Dans le nord de la Birmanie, les combats entre l’armée gouvernementale et la minorité kachin ont redoublé d’intensité depuis Noël. L’armée a même procédé à des frappes aériennes sur les positions ennemies. Des frappes qui ont déclenché une vague de condamnations de la part de la communauté internationale, Nations unies et Etats-Unis en tête. A l’intérieur du pays, beaucoup souhaiteraient qu’Aung San Suu Kyi use de son autorité morale pour aider à trouver une solution négociée. Pourtant, selon le Straits Times de Singapour, la Dame de Rangoon a déclaré le 6 janvier refuser d’intervenir sans le feu vert du gouvernement.
Son silence à propos de l’éruption de violences entre bouddhistes et musulmans dans l’Etat Rakhine, dans l’ouest de la Birmanie, lui avait déjà valu d’essuyer de vives critiques. Aujourd’hui, même l’Irrawaddy, publication historiquement proche de celle qui incarna pendant plus de vingt ans l’opposition à la junte, ne mâche plus ses mots.
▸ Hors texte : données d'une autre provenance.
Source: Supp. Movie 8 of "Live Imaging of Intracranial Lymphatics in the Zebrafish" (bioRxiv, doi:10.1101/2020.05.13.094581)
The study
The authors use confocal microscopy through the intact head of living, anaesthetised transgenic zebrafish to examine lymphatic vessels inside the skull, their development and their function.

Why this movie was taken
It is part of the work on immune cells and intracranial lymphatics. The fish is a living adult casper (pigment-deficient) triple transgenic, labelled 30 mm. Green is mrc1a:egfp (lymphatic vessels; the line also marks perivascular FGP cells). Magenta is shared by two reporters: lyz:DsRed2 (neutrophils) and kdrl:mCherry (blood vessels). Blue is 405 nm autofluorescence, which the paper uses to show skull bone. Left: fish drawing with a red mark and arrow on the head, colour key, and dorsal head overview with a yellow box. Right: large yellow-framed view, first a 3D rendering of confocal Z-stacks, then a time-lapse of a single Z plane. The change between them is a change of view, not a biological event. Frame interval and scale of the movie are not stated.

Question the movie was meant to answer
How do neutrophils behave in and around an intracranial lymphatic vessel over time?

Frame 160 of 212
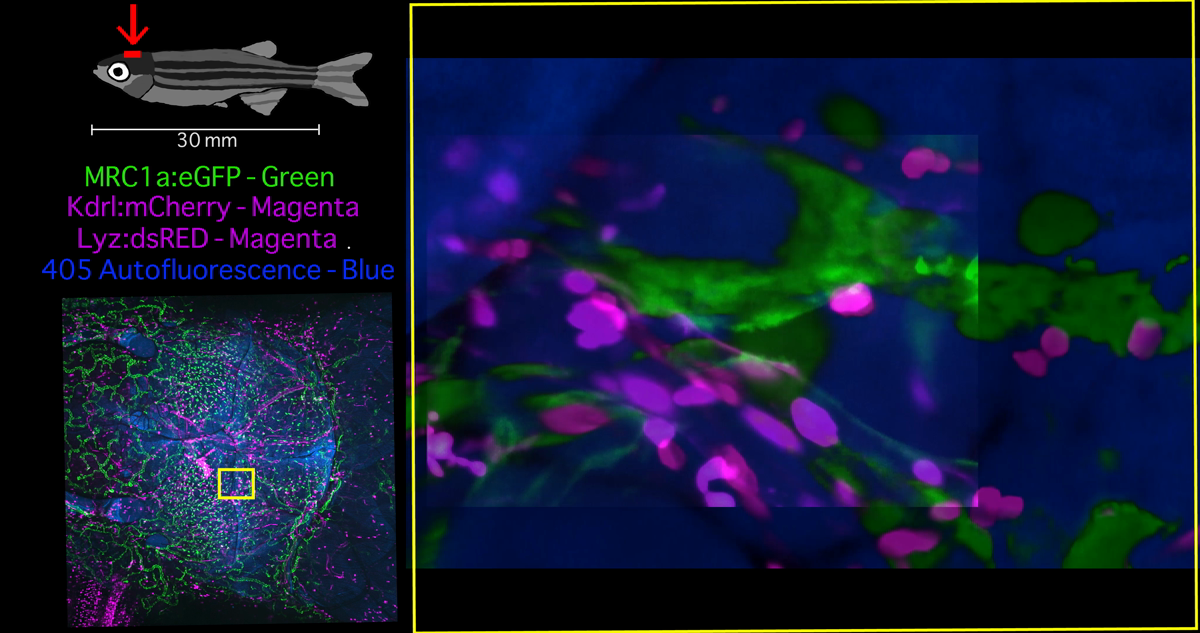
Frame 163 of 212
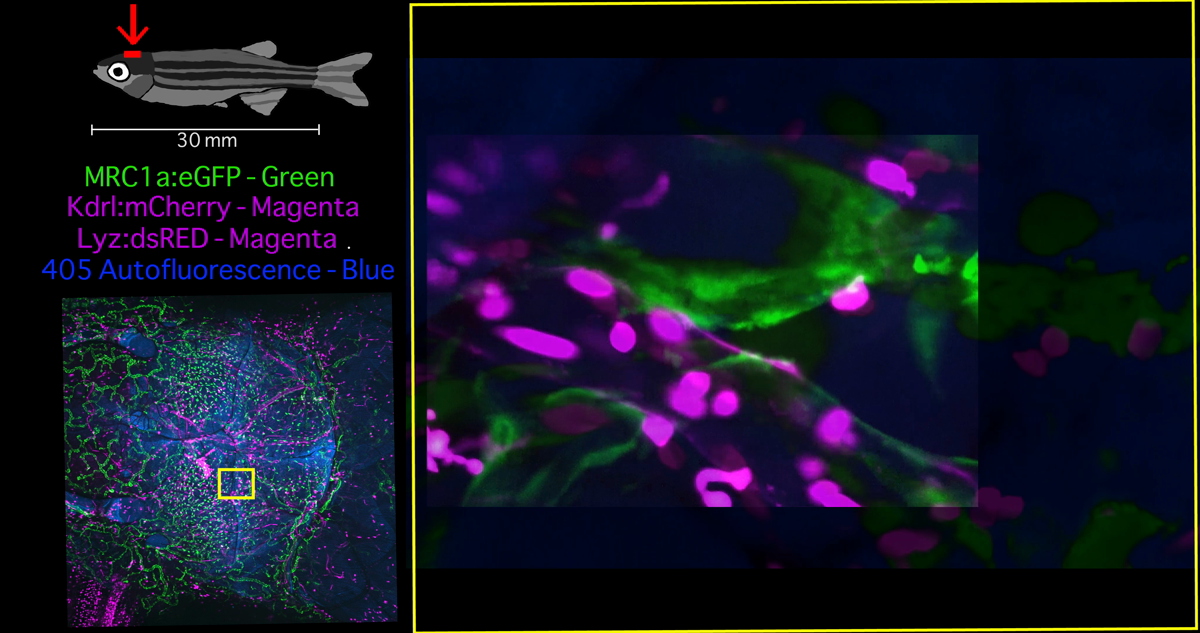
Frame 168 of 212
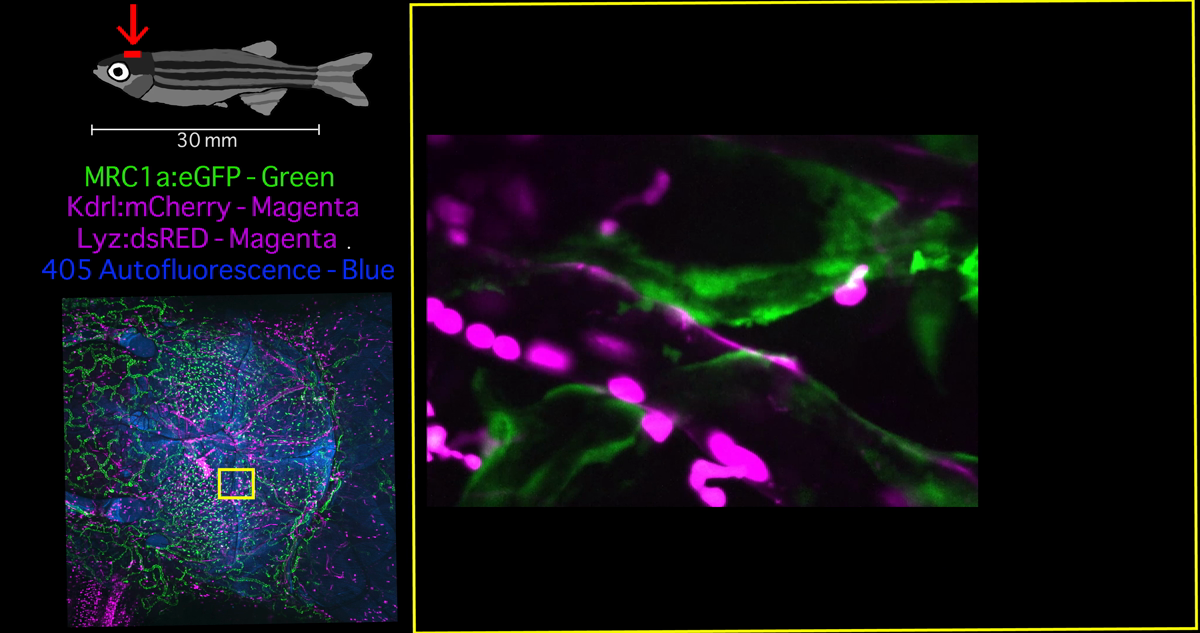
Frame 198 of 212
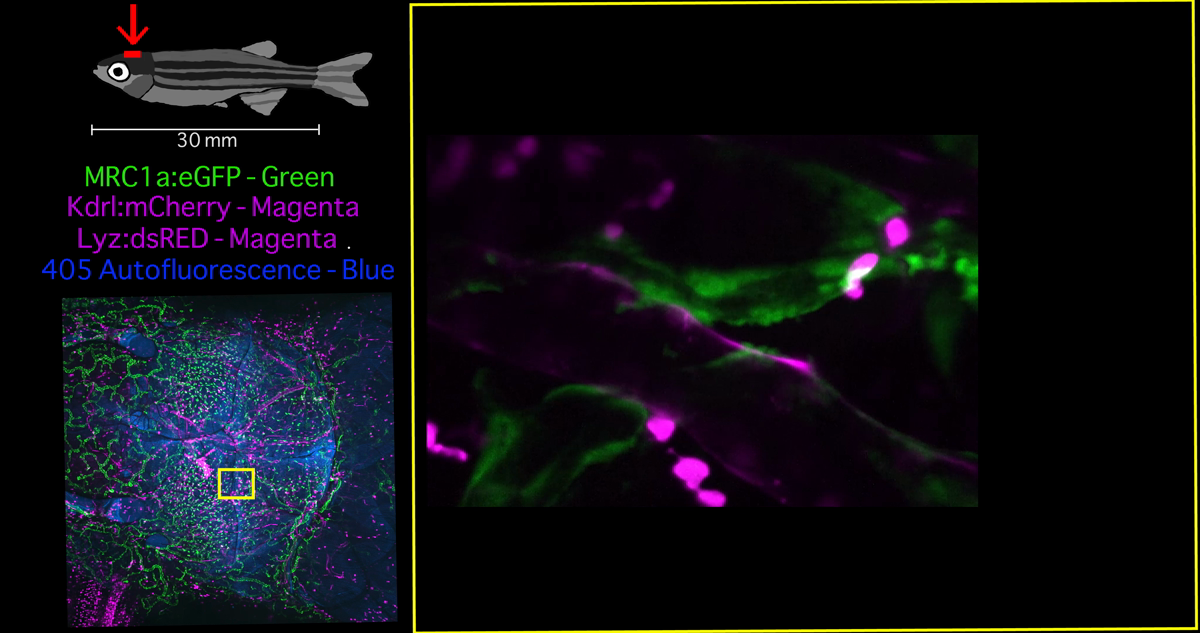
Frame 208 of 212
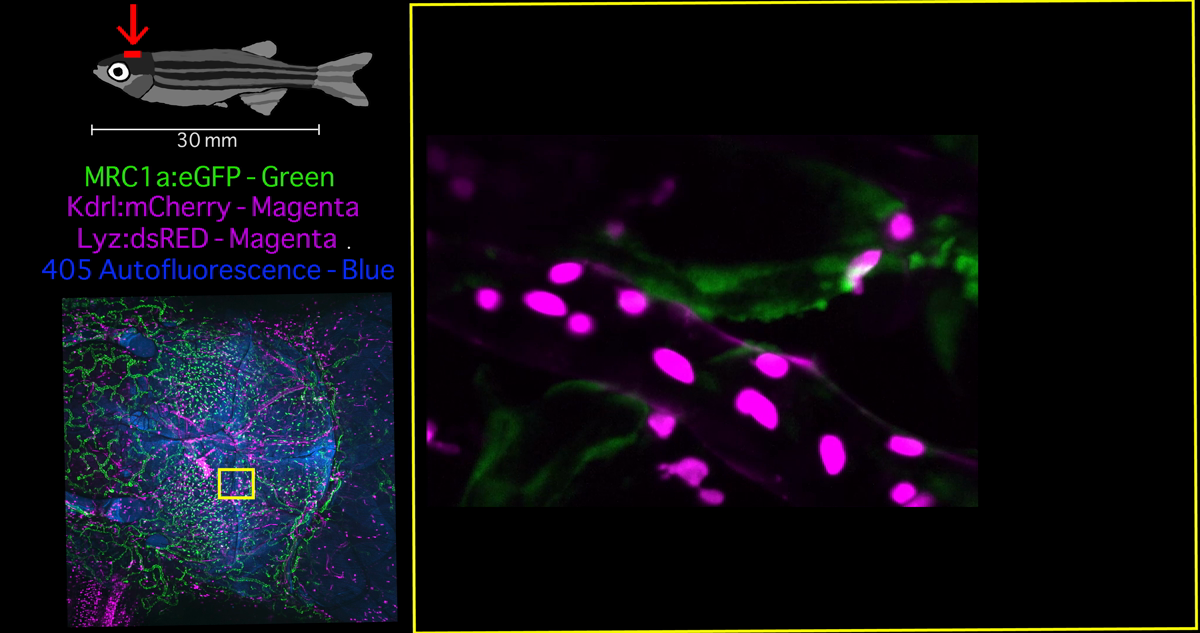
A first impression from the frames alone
A white overlap band sits between two mrc1a-poor ends of the crossing neutrophil, suggesting its tip has passed the wall. The frames show the cell change from a large outer lobe with a pale inner process (166-172) to an hourglass (178-190), then to a mostly inner body with a thin outer remnant (208). From about 178 the order along the cell is lyz-only outer lobe, white overlap at the waist, then a largely lyz-only inner tip. If the overlap marks endothelium, a tip beyond it suggests the cell has cleared at least one wall layer, rather than lying on the surface, where overlap should run along the whole inner part. This is stronger evidence for luminal entry than the shrinking outer lobe alone. The tip stops advancing late, so the cell may be held at the opposite wall or by its tail. One plane leaves depth unresolved, and the authors already highlight the crossing itself.

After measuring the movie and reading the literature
Neutrophil squeezes through a fixed green patch
In one filmed event, a neutrophil pushing into a lymphatic vessel over the brain of a living adult zebrafish slides through a bright green patch that stays put on the vessel edge, which supports a crossing of the wall, but its tip is not dark enough in green to prove that it reached the vessel's interior.

Luminal entry is not shown here. It would need z-views or a lumen tracer, and the reader's own test, a tip nearly free of EGFP, came out against it: tip green exceeds the flanking vessel in 7 of 7 measurable images and keeps roughly two thirds to nine tenths of it after bleed-through is removed. The vessel is hazy and partly en face in this plane, so out-of-focus wall may explain this; equally the tip may lie above, below or within the wall.

What is seen is one neutrophil in ten distinct images, about one minute apart by matching to Fig 7. It begins as a lobe outside a broad mrc1a:egfp lymphatic with a small pale process, becomes an hourglass, and ends mostly inside the vessel outline. The order outer magenta lobe, white band, inner magenta tip is real from frame 175 to 205. The band is an oblique hook covering half of the cell rather than a thin waist, and its core is clipped.

The best evidence for crossing is motion. Using three separate parts of the vessel as reference, the band shifts by -0.8 to -3.6 px from frame 170 to 210 while the cell moves 17-20 px through it (one reference misregistered in one image). The fraction of cell beyond a fixed line rises from 0.06 to 0.69. This rules against green cargo, which would travel with the cell. Bleed-through is present but low and even across the outer lobe and other stationary cells. Movie 7 neutrophils show no such band. A cell sliding past a fixed surface fold would also give a fixed band, so crossing is likely rather than proven.

Two readings were weakened by my own measurements. The tip slows, but cell area and vessel signal also fall, so focus drift or bleaching is as good a cause as tethering. Green beside the crossing point rises relative to the fading wall, which suggested an endothelial sleeve, but with a strict mask its absolute level does not rise.

The source paper already reports this cell as transmigrating into the vessel, and Fig 7F-I shows the band without comment. Fig 7J warns that neutrophils over green often look white. Neutrophil entry into lymphatics is known in mouse muscle, and cup-like lymphatic structures around dendritic cells. What remains new is small: a measured, vessel-fixed green band in one event, and the finding that the tip does not show luminal entry. Unsaturated fast z-stacks with a lumen tracer, over several crossings, would decide it.

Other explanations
(1) The cell moves over or under the vessel, pinched by a surface cell, fold or FGP. For: single plane; tip at least as green as the vessel. Against: hourglass held at the vessel edge and steady transfer of the cell body, though a vessel-fixed band is also expected under this rival. About 20%.
(2) Green cargo inside the neutrophil. Against: the band does not travel with the cell, and green stands outside the cell outline at 210. About 3%.
(3) DsRed bleed-through or display clipping makes the band. Against: bleed-through is low and even in the outer lobe and in isolated stationary cells (G about 48 falling to 20). Clipping does exaggerate the band. About 2%.
(4) The patch is a pre-existing endothelial cell body or fold at the crossing point: compatible with crossing and not excluded; a small green spot is already there in the first image.
Slowing: cell area falls 890 to 742 px and vessel haze 79 to 16, so focus drift or bleaching is as good as tethering or far-wall contact.

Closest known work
Nearest: the source preprint (opened), same cell and same claim of transmigration. Left as new: only the measurement that the green band is fixed to the vessel while the cell passes, and that the tip is not EGFP-free.
PMC5347029 (opened): mouse cremaster neutrophils cross lymphatic endothelium in 4.5 +/- 0.6 min, with z cross-sections. Same process; TNF-stimulated muscle, better depth proof.
PMC8393520 (opened): review of LYVE-1 transmigratory cups around dendritic cells entering lymphatics. Similar geometry; different leukocyte and marker; it states neutrophils assemble no hyaluronan coat.
PMC8437435 (opened): endothelial junction flaps where neutrophils leave blood vessels; opposite direction.
PMC11294460 (opened): dendritic cells cross lymphatic endothelium at multicellular junctions.
PMC12642638 (opened): same lab and lyz:dsred line after meningeal vessel injury; no lymphatic crossing in the passages read.
PMC6546724, PMC8393351 (opened): reviews.

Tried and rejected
Repeated frames, saturation, drift, bleed-through and fading were measured. A growing sleeve was downgraded when the strict mask removed its absolute rise. A band-to-haze ratio was dropped because the band is clipped. Tip green could not be measured before frame 180 (too few pixels). Chroma compression gives faint dark rings at cell edges, not a band. White overlap alone was rejected as proof of crossing: Fig 7J cells also look white over green. Searches found no zebrafish or neutrophil report of a lymphatic endothelial collar.

Tant sur la guerre en cours dans l’Etat Kachin que sur les milliers de boat people fuyant l’Etat Rakhine, dont beaucoup périssent en mer, «le Prix Nobel de la paix garde un silence inapproprié», écrit le webzine dans un éditorial. «Suu Kyi, qui aura 70 ans quand le pays se rendra aux urnes en 2015, est bien loin de la voix qui inspirait les masses opprimées du pays. Aujourd’hui, il semble qu’elle se contente d’attendre les instructions du gouvernement avant de prendre position sur l’absolue évidence : que le bain de sang doit cesser, sans quoi les blessures de la Birmanie ne cicatriseront jamais.»